Milestones and Feature Priorities

Cactus Release (April)

  • Queue "kernel" module with basic functionality.
  • Basic HTTP API module.
  • Account API with a simple no-op module.

Diablo Release (July)

  • Extended HTTP API module (support for advanced metadata if not done already).
  • Real account modules backed by LDAP and/or SQL database.
  • Persistent message storage API and simple module.

Future Releases

  • More persistent message storage modules.
  • Proxy server module.
  • More API modules (AMQP, Gearman, ...).

Examples

Basic Asynchronous Queue

Worker: POST /account/queue?wait=60&hide=60&detail=all (long-polling worker, request blocks until a message is ready)
Client: PUT /account/queue (message inserted, returns unique id that was created)
Worker: Return from blocking POST request with new message and process it
Worker: DELETE /account/queue/id


Multi-cast Event Notifications

Worker1: GET /account/queue?wait=60
Worker2: GET /account/queue?wait=60
Client: Put /account/queue/id1?ttl=60
Worker1: Return from blocking GET request with message id1
Worker2: Return from blocking GET request with message id1
Worker1: GET /account/queue?wait=60&last=id1
Worker2: GET /account/queue?wait=60&last=id1


This allows multiple workers to read the same message since the message is not hidden by any worker. The server will automatically remove the message once the message TTL has expired.

Deployment Configurations

Configuration of the queue service will be flexible and this section describes three sample deployments. Each of the queue servers (green boxes) can optionally have persistence configured for them. Note that queue servers should not share the same backend storage unless the backend-storage is suitable for the HA needs of the deployment. The queue servers will not know of or coordinate with one another in any way, the clients and workers (or proxy, in the last example) are responsible for balancing the load between available queue servers and failing over to another server if one goes down.

Developer

In this deployment, a single queue server is run, and all clients and workers connect to it.
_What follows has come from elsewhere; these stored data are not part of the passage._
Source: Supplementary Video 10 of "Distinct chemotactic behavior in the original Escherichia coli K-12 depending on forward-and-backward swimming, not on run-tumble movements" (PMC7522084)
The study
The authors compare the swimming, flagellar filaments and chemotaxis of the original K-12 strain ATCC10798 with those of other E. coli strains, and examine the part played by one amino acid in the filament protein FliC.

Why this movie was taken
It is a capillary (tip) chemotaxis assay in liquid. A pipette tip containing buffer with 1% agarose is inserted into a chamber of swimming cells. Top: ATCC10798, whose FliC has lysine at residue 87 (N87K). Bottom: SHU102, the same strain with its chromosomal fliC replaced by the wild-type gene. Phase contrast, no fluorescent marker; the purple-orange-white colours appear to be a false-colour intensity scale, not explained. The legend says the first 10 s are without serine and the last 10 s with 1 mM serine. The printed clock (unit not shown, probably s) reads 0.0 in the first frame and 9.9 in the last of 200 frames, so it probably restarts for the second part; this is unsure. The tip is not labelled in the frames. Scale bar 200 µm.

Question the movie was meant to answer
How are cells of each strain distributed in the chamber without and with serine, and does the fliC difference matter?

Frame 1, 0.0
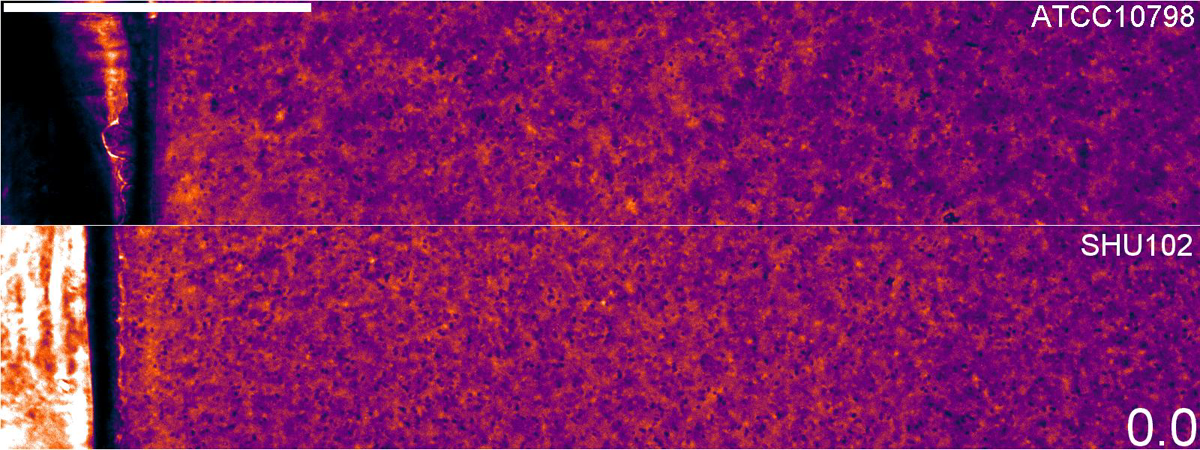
Each chamber holds a dense suspension of E. coli, which swim by rotating helical filaments built from thousands of FliC subunits. In wild-type E. coli, counterclockwise motor rotation bundles the filaments and drives a run, while a switch to clockwise disrupts the bundle and makes the cell tumble. Serine binding to the receptor Tsr inhibits the kinase CheA, lowering CheY-P and so tumbling; methylation adapts the receptor, though incompletely for serine (PMC4892596), letting a cell compare concentrations over time and lengthen runs up a gradient. ATCC10798 is not simply a poor swimmer: the same study's Supplementary Video 1, in free liquid, shows its cells swimming with a rolling body, and its legend reports 180° reversals in place of run-and-tumble. The test is therefore whether cells with N87K filaments, which turn back rather than reorient, still gather at serine as wild-type FliC cells (SHU102) should.

By the legend, no serine is present yet. Both populations are spread through the liquid as fine dark specks, probably single cells or small groups, with no dense band against the structure at one end, presumably the tip. The slight brightening beside it is not safe evidence of accumulation, since phase halos form at such edges. This is the unstimulated baseline; one still cannot show which cells are swimming.

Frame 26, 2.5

File:QueueService$queue service dev.png

Simple HA

In this deployment, multiple queue servers are run and all clients and workers are given the list of IP addresses for the available queue workers. Clients should either connect to the first available server, or if it wants to distribute load amongst all three, should use some algorithm depending on message. If all messages are unique, a simple round-robin distribution may be sufficient. For messages with client-side IDs that could possibly have duplicates, the client should use a hashing algorithm on the ID to ensure the same ID hits the same server. This allows the queue services to coalesce all messages with the same ID. Should a queue server go down, the clients can simply re-balance to the new server set. Workers should poll or remain connected to all queue servers to ensure it can pull a message no mater where it is inserted.

File:QueueService$queue service ha.png

Public Cloud Service

In this deployment, proxy servers are placed in front of each cluster of queue servers. The proxy servers manage spreading the load across the queue cluster. For a given account ID, all proxy servers in a zone should hash to the same subset of queue workers (with a default max of three), and use that set to spread load across. This is similar to how Swift spreads objects based on the ring. Once the account ID determines the set of queue servers to use, the queue name and message ID will determine which queue server in the set to use. This algorithm in the proxy should be modular, so you can easily alter how many queue servers to use for an account, and how to distribute to them.